In moderne omstandigheden zoeken landen met een markteconomie steun en de gunstigste voorwaarden in de persoon van hun economische partners. Integratieprocessen in de wereldeconomie leidden tot de oprichting van de WTO - de Wereldhandelsorganisatie.
Het doel van de oprichting van de Wereldhandelsorganisatie is de liberalisering van de handels- en economische betrekkingen van alle lidstaten van deze organisatie. Op dit moment omvat de WTO 153 landen, het hoofdkantoor is gevestigd in Genève en de officiële talen zijn Engels, Frans en Spaans.
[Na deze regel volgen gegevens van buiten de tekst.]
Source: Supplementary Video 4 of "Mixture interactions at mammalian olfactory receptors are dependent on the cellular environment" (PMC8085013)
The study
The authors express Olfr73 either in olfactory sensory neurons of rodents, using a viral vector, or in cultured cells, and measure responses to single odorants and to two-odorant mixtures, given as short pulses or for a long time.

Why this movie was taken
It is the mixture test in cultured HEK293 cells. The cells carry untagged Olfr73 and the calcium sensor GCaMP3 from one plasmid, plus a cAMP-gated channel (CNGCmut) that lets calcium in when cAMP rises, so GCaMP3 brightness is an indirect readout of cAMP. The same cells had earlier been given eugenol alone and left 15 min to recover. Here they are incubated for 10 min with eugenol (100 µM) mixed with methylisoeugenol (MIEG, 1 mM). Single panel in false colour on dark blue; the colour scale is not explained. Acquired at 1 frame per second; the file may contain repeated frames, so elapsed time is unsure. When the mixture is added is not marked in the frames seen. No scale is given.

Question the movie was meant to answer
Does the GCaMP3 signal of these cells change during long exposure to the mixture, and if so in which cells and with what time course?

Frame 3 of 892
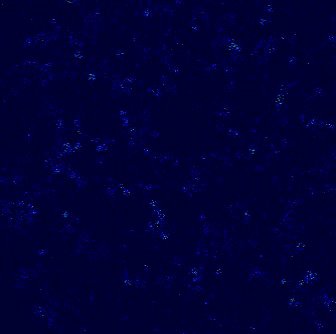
These HEK293 cells carry a borrowed olfactory pathway. Olfr73 sits in the membrane as a G-protein-coupled receptor. When an agonist such as eugenol binds, the receptor should act through stimulatory G proteins to drive adenylyl cyclase. The resulting cAMP opens CNGCmut, calcium enters, and GCaMP3 brightens. A cell's signal therefore reflects the balance between cAMP production and breakdown, and between calcium entry and removal. It also depends on how much receptor, channel and sensor that cell carries, so responses should be uneven.

The experiment offers eugenol together with tenfold more MIEG, and earlier work on MIEG points both ways. At equal concentration it strongly suppressed the eugenol response of this receptor [PMC5915184], yet alone it activated Olfr73 in a reporter assay with an EC50 near 131 µM [PMC4598832]. A strong antagonist should keep the cells quiet; a weak agonist at 1 mM could activate them by itself. The cells have already met eugenol, and several were still raised when that recording ended, so residual desensitisation or residual calcium is possible.

At this point the cells appear to be at rest: GCaMP3 gives only faint, grainy patches, and no cell body is filled with signal. The movie opens on a blank frame, so the display shows change from that moment, and darkness means no change, not absence of calcium. The patches probably mark cells with enough sensor for small fluctuations to show. The empty central area could hold no cells or merely silent ones.

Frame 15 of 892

De belangrijkste taak van de WTO is het invoeren van een uniform systeem van regels voor handel en handel en economische betrekkingen over de hele wereld. Deze taak is naar het oordeel van de WTO-leden alleen uitvoerbaar als een aantal principes in acht wordt genomen.
Het eerste principe is gelijkheid. Dit betekent dat elk land dergelijke handelsvoorwaarden voor andere landen moet bieden, wat dit op geen enkele manier zou belemmeren. Als een land een voordeel behaalt in een handelspositie, dan heeft elk ander land het recht om voor zichzelf dezelfde voordelen in de handel op te eisen en heeft het niet het recht om te weigeren.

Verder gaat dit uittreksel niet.